(Stored items)

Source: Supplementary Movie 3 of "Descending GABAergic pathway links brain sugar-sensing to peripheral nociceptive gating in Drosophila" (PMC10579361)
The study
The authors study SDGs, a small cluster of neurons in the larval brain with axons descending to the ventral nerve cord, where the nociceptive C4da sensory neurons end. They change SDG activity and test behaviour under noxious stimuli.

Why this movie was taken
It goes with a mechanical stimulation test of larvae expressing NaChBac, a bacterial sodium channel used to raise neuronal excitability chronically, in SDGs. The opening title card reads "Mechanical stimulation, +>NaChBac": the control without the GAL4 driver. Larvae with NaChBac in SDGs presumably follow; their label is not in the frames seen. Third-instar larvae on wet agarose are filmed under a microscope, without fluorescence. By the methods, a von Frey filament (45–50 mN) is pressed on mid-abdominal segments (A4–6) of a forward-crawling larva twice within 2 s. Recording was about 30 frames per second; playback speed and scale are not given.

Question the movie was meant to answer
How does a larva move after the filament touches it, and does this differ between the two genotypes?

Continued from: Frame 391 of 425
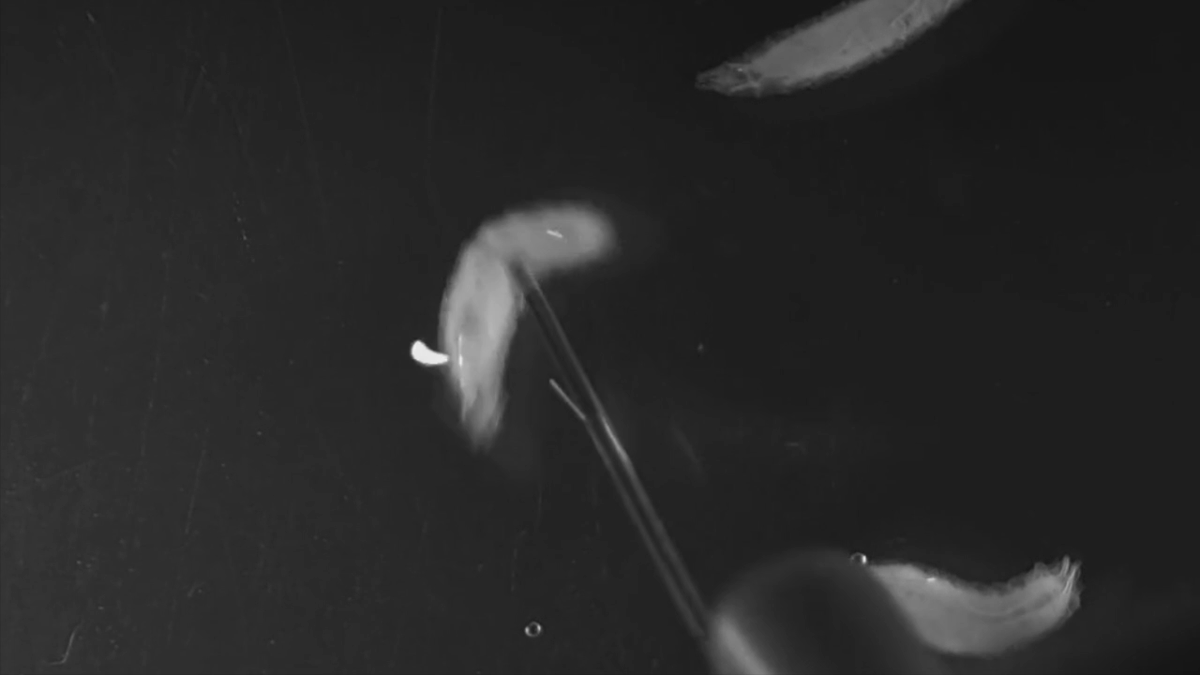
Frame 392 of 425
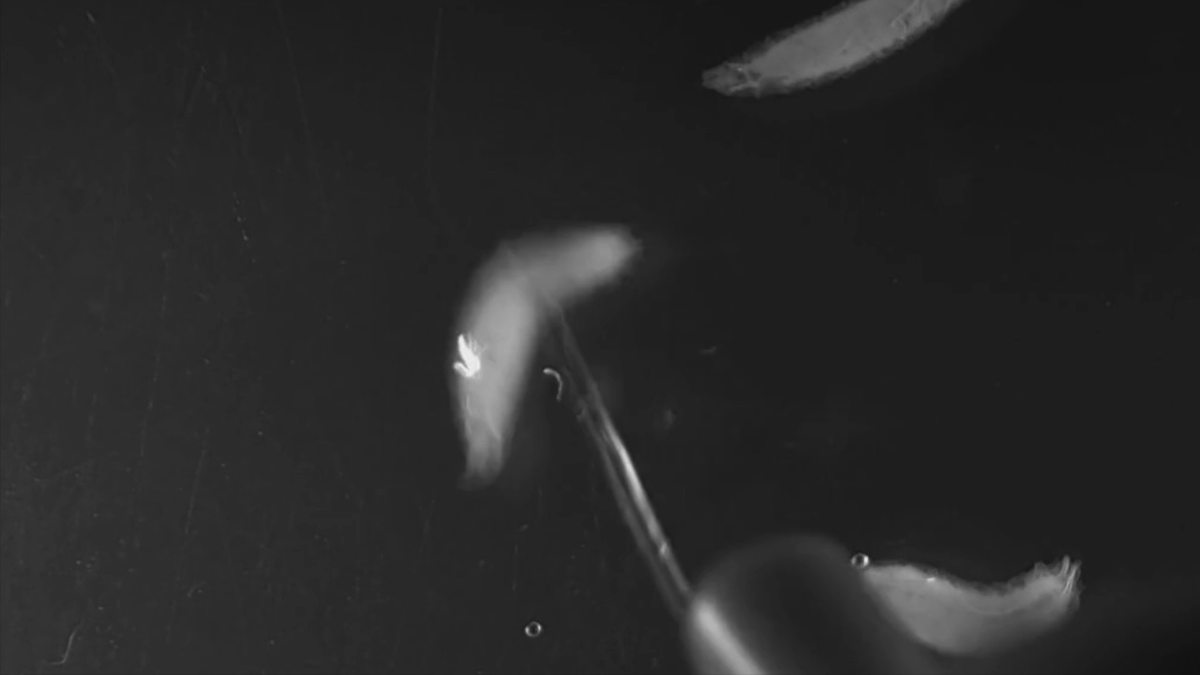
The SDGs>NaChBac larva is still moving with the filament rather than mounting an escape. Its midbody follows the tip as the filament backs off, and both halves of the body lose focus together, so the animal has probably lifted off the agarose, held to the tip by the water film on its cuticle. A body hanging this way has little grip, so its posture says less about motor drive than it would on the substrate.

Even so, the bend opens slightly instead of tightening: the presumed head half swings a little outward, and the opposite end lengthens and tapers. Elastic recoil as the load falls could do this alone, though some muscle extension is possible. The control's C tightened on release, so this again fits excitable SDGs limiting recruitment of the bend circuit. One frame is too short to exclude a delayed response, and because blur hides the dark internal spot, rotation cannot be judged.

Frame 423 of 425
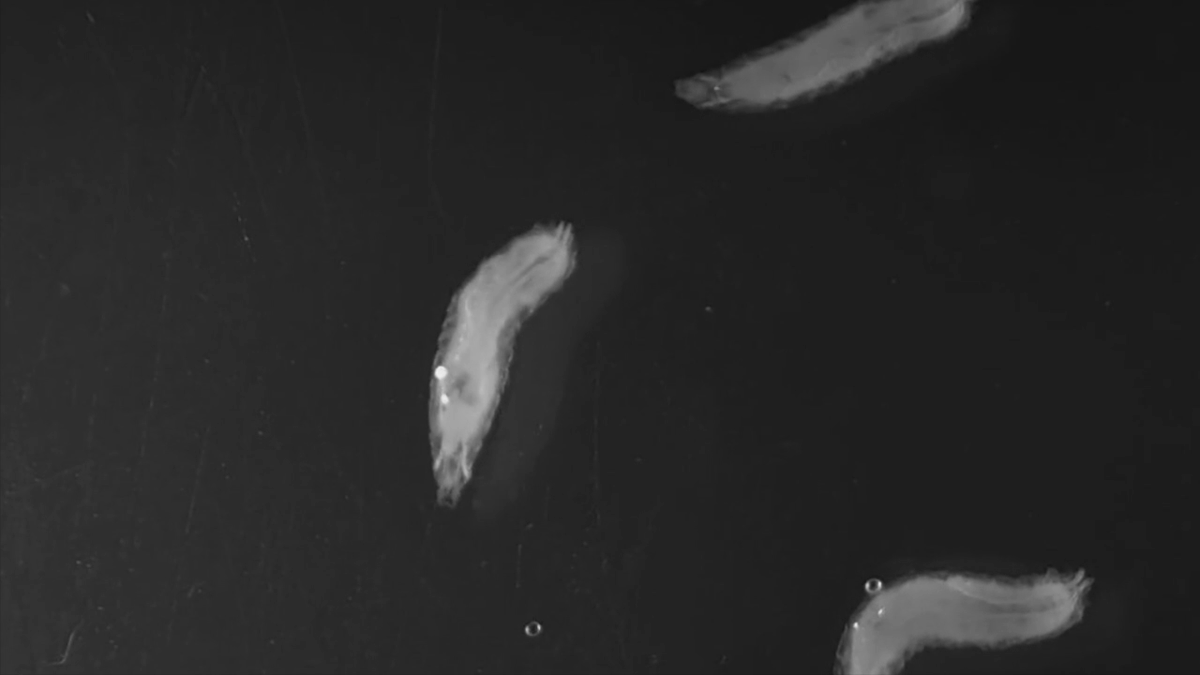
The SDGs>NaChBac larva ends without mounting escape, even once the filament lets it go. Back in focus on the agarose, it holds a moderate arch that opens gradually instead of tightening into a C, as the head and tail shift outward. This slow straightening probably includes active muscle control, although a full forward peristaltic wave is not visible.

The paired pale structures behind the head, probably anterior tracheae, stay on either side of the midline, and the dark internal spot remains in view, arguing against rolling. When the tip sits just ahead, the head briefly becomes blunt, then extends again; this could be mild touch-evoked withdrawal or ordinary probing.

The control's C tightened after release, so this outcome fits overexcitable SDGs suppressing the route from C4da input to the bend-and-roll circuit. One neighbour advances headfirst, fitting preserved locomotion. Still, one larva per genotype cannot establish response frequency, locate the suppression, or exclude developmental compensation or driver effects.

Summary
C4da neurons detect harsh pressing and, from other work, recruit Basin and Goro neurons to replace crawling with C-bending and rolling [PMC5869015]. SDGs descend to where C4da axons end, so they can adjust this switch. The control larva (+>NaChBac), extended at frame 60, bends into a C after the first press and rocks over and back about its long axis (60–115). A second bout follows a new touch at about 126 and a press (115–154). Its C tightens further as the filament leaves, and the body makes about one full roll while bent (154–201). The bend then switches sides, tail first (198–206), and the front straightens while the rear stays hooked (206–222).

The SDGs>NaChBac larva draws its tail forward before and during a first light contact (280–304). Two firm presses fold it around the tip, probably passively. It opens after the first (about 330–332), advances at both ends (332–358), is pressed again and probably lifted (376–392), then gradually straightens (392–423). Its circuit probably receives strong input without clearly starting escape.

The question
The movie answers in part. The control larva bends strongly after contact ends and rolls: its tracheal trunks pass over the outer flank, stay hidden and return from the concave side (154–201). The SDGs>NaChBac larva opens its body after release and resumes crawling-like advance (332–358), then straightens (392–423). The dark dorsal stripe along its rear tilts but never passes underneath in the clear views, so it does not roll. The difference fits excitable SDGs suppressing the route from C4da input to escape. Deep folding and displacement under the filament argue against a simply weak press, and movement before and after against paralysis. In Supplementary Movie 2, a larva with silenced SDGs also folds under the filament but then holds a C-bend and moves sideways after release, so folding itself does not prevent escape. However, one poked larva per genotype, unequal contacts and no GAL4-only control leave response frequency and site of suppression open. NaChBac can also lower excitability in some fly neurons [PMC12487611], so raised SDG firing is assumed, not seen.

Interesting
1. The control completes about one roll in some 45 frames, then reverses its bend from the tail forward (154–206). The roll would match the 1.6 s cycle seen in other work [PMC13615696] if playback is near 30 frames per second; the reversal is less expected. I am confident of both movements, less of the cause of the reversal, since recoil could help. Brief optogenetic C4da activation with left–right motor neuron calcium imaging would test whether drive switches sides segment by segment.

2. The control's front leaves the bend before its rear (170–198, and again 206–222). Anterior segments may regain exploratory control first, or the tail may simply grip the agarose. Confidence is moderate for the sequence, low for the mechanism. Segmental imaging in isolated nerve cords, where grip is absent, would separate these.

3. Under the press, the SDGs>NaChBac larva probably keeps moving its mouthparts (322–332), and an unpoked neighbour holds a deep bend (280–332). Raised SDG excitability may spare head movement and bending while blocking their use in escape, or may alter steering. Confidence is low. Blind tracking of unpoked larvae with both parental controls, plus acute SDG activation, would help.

*WHAT YOU SHOULD DO*. Search the data and copy each line containing "study".

*TASK SOLUTION*.
The study
The authors study SDGs, a small cluster of neurons in the larval brain with axons descending to the ventral nerve cord, where the nociceptive C4da sensory neurons end. They change SDG activity and test behaviour under noxious stimuli.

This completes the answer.